BPO offers new job for nurses

MANILA, Philippines - As the number of jobless Filipino nurses rise, the government has suggested alternative jobs in the business process outsourcing (BPO) and insurance businesses.

In an interview with reporters, Department of Trade and Industry (DTI) Assistant Secretary Felicitas A. Reyes said American insurance giant Aetna Insurance has put up a BPO firm that employs seasoned nurses.

Reyes explained the company is not an ordinary BPO operation because the nurses will be approving insurance claims. In the United States, the nurses approve the insurance claims in hospitals.

The nurses will be given the data and the authority to approve. However, Reyes explained that the nurses cannot decline the claim since under US laws, only doctors are allowed to disapprove claims.

Aetna Insurance has an existing facility in the SM Mall of Asia (MOA). It now employs 250 nurses and is expected to expand this number to 1,000 in the coming years.

Aetna offers a broad range of traditional and consumer-directed health insurance products and related services, including medical, pharmacy, dental, behavioral health, group life and disability plans, and medical management capabilities and health care management services for Medicaid plans.
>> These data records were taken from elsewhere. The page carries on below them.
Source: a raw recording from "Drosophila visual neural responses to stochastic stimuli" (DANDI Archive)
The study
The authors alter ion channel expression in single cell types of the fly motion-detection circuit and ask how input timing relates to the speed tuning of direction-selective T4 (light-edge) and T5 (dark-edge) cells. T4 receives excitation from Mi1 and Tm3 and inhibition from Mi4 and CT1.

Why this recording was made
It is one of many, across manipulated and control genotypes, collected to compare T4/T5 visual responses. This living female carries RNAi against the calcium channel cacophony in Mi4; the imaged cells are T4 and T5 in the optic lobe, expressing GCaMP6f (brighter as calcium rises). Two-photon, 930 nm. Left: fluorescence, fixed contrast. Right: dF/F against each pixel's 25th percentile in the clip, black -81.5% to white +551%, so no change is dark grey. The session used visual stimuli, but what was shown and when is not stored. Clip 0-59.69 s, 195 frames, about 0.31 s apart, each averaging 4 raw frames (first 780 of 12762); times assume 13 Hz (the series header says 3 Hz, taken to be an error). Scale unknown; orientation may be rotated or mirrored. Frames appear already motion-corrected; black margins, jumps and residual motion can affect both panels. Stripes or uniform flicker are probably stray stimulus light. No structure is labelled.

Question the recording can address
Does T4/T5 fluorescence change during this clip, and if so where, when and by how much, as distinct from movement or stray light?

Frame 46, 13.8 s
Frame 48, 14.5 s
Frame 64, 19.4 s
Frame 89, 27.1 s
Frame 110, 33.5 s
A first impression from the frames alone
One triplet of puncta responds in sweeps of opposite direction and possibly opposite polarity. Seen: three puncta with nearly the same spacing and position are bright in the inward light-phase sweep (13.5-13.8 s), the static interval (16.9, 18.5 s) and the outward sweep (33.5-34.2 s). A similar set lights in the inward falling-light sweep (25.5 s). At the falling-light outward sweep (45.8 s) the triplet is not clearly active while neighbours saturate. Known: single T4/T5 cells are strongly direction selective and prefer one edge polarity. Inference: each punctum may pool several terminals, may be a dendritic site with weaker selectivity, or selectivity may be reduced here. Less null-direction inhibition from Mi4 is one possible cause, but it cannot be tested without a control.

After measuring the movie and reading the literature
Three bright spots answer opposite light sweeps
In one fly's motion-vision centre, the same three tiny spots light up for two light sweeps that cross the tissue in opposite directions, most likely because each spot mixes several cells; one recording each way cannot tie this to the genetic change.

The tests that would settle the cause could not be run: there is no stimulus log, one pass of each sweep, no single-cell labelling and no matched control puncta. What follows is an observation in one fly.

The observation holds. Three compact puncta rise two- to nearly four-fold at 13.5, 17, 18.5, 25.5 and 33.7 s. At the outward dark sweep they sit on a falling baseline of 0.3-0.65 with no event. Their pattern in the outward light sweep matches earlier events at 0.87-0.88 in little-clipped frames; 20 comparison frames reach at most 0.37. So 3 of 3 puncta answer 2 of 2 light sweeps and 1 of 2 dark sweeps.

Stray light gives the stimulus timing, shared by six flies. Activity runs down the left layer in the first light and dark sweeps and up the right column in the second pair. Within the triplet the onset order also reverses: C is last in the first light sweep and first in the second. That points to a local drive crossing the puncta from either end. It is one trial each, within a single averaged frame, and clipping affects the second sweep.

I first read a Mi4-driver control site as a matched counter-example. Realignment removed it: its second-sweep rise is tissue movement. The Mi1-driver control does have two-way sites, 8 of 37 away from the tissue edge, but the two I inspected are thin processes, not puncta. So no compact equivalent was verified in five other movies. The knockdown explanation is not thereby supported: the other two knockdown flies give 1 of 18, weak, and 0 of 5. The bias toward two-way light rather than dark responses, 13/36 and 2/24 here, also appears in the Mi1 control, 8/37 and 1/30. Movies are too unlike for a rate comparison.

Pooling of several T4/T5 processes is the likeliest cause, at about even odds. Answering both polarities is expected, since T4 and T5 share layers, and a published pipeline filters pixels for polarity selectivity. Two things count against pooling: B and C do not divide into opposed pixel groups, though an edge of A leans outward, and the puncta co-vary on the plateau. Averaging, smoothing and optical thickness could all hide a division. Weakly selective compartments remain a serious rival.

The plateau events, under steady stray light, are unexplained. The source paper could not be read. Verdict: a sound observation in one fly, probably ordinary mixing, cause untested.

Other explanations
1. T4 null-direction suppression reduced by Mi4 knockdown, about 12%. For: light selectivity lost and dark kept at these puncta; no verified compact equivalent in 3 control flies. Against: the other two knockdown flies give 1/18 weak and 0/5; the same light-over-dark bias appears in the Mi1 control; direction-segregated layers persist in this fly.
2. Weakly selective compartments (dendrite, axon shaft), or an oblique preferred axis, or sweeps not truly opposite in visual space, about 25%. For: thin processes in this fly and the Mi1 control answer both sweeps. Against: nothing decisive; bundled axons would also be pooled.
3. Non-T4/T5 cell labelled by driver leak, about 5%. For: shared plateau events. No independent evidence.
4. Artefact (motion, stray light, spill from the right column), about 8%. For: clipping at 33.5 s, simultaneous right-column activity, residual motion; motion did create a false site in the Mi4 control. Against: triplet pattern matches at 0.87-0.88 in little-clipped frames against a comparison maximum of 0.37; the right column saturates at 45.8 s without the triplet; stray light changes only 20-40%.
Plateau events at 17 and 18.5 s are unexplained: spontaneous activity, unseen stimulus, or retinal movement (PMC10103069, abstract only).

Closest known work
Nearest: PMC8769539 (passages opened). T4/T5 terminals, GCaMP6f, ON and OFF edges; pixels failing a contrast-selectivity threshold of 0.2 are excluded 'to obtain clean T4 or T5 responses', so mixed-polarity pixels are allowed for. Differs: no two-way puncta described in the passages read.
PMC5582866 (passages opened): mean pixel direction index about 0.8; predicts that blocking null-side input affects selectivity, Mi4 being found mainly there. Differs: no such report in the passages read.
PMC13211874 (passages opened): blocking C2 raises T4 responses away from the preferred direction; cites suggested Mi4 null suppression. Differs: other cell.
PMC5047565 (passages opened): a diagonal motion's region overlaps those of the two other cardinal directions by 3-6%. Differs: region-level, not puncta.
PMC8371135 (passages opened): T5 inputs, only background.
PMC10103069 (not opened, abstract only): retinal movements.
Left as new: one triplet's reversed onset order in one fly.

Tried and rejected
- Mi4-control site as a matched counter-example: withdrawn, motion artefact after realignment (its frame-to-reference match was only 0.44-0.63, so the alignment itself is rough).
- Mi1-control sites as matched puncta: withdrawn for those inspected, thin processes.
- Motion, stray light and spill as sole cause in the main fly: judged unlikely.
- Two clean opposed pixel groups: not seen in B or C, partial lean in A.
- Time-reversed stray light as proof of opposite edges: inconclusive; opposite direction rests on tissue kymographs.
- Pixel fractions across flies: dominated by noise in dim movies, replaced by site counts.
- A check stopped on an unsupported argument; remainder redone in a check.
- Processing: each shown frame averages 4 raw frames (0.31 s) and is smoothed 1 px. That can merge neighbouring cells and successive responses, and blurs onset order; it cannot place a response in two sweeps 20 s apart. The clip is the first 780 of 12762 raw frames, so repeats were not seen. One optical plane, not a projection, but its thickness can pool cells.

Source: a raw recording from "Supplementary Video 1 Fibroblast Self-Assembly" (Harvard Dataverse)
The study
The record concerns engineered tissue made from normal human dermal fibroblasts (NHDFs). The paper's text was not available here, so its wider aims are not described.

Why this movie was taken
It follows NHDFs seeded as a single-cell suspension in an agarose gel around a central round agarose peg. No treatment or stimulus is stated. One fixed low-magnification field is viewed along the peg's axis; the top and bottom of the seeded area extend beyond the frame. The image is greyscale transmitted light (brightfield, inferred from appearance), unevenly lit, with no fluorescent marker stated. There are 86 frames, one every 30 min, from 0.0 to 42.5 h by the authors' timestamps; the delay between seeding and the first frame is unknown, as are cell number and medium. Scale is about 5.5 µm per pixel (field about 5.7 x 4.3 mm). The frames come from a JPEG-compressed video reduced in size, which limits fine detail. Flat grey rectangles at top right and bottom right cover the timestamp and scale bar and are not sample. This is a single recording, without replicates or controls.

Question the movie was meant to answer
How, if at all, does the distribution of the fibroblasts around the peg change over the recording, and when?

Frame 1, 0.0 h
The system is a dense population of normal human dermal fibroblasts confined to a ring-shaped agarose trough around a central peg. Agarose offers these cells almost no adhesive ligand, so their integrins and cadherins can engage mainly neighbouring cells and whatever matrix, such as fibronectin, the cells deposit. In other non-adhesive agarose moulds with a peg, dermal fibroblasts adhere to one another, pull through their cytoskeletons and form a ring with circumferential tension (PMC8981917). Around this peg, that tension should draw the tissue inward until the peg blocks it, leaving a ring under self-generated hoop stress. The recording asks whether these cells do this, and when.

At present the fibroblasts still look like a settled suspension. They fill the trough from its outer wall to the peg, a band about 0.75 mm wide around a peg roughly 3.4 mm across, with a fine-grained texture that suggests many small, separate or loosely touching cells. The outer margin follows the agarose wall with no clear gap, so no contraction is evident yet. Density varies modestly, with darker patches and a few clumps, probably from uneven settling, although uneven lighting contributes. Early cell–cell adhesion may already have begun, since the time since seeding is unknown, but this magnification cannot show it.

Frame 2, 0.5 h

Its customers include employer groups, individuals, college students, part-time and hourly workers, health plans, governmental units, government-sponsored plans, labor groups and expatriates.

Earlier, the Philippine Nurses Association (PNA) said hundreds of thousands of nurses remain jobless because of a saturated market and expressed hope that those who enroll in nursing this school year would do so for love of the profession.

“Since three years ago, there are some 287,000 nurses who are either unemployed or underemployed. There are so many nurses now who are working outside the health sector,” PNA president Dr. Teresita Barcelo said.

She said nursing students should not be in it for the money but to serve patients.

“We are not discouraging them from taking up nursing. We need nurses. But we just hope that their intention in going into nursing is not to go abroad but to take care of patients,” she said.

The past decade saw the mushrooming of nursing schools– many of them substandard – in the Philippines, owing to the demand for nurses in other countries. Even doctors joined the bandwagon and also took up nursing.

Barcelo noted that the industry eventually became saturated.

Many countries, on the other hand, had imposed stricter rules on hiring foreign nurses, leaving many Filipino nurses jobless.